Barbara Hewson told online magazine Spiked that the move was necessary in the wake of the Jimmy Savile scandal to end the “persecution of old men”.
Now in a short Twitter exchange this morning it was brought to my attention that the problem isn’t immorality. In fact, the problem may not even be corruption as such. Rather, so much of what we do in both large and small corporate organisations is done with a transcendental amorality. We are circumscribed by process and procedure – and we assume the bigger view is not ours to own. We assume that those who set up process and procedure knew what they were doing when they trained us.
Yet this very amorality, this unquestioning behaviour, this inability to think from scratch and try and perceive – on a rolling basis – a broader set of consequences from our acts, leads to outcomes which are anything but amoral. We ourselves are not immoral – most of us are truly not corrupt – but the accumulation of all our individual tasks does seem to lead more and more to utterly unjust outcomes.

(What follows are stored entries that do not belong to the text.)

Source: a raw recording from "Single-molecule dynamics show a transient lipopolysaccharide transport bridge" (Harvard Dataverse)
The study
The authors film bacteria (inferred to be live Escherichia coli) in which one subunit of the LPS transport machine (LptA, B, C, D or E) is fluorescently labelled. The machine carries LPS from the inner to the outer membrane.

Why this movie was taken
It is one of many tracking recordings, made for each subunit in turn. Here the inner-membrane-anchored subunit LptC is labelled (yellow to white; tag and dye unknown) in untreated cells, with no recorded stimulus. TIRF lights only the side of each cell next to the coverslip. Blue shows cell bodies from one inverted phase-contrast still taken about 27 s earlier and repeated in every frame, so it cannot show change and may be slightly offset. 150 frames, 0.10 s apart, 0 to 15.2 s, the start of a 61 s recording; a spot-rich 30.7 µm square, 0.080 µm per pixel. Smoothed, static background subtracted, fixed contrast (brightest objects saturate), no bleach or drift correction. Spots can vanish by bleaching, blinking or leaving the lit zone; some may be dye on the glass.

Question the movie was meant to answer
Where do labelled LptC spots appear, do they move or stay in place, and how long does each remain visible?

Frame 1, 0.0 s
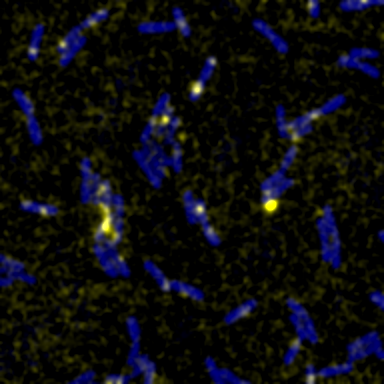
These rod-shaped bacteria, probably *E. coli*, must keep supplying lipopolysaccharide (LPS) to the outer leaflet of their outer membrane. From other work, the ATPase LptB, working with LptF and LptG, extracts LPS from the inner membrane and passes it to LptC, whose single transmembrane helix anchors a periplasmic domain. LptC hands LPS to LptA, which bridges the periplasm to LptD and LptE in the outer membrane. LptC that is not part of a bridge should drift within the fluid inner membrane, whereas LptC in a bridge should be held nearly still by the outer-membrane end. Tracking labelled LptC therefore tests whether bridges form and how long they last, with bleaching limiting the apparent lifetimes.

At the start, labelled LptC is sparse and uneven: several isolated cells carry one or two compact spots along the body or near a pole, while many neighbours show almost none. Fainter haze on some cells could be LptC moving fast enough to blur, or out-of-focus label. The elongated signal within one cell cluster and the saturated spot at the edge of another are too bright to assume single complexes; they may be several molecules, aggregates or dye on the glass. One frame cannot yet separate bridged from drifting LptC.

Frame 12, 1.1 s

Is it then a systemic question as the Independent reports it might be? Or is it a question of people-culture? After all, you can have any number of protective processes and procedures in place but if the people who are supposed to operate them are of a mind to, any and all may quite easily – and eventually – be circumvented.
The battlecry for the anti-Europeans is that Europe is a dirty patchwork of vile and corrupt marshes we need to retreat from. And yet recent attempts to drag us out of such fields only makes me wonder if the true powers-that-be are looking more to defend their own rights to perpetuate a very British corruption from international law and wider socially-inspired movements than to revert what was apparently once an honest public life to a semblance of modest functionality.
Corrupt or “just” amoral? Does it really matter in the final analysis? The evidence of the impact of widespread corruption – that is to say, inefficient and ineffective socioeconomic systems – is all around us. You don’t need to drill down into that individual or the other to know that the inefficiency and ineffectiveness I mention must be inspired by something seriously wrong.
Solutions? Lord, I really don’t know. I really don’t know where to start. But perhaps we should take a lesson from the best corporate organisations: when you struggle to know the true extent of the bigger picture, start with bitesized pieces. And maybe, just maybe, attempt to comprehend that just as those poor workers were trapped and died in the rubble of a Bangladeshi building, so too many people here in the West – whilst not losing their lives – are wasting their existences in systems which also, in a way, serve to entrap them.
Just because you act in an amoral fashion doesn’t make you immoral. Even as, perhaps, the results of your actions are.
There’s a lesson to be drawn there, then, about how we see, consult and work with others.
Maybe it’s time we thought the best of our fellow workers. And acted in consequence.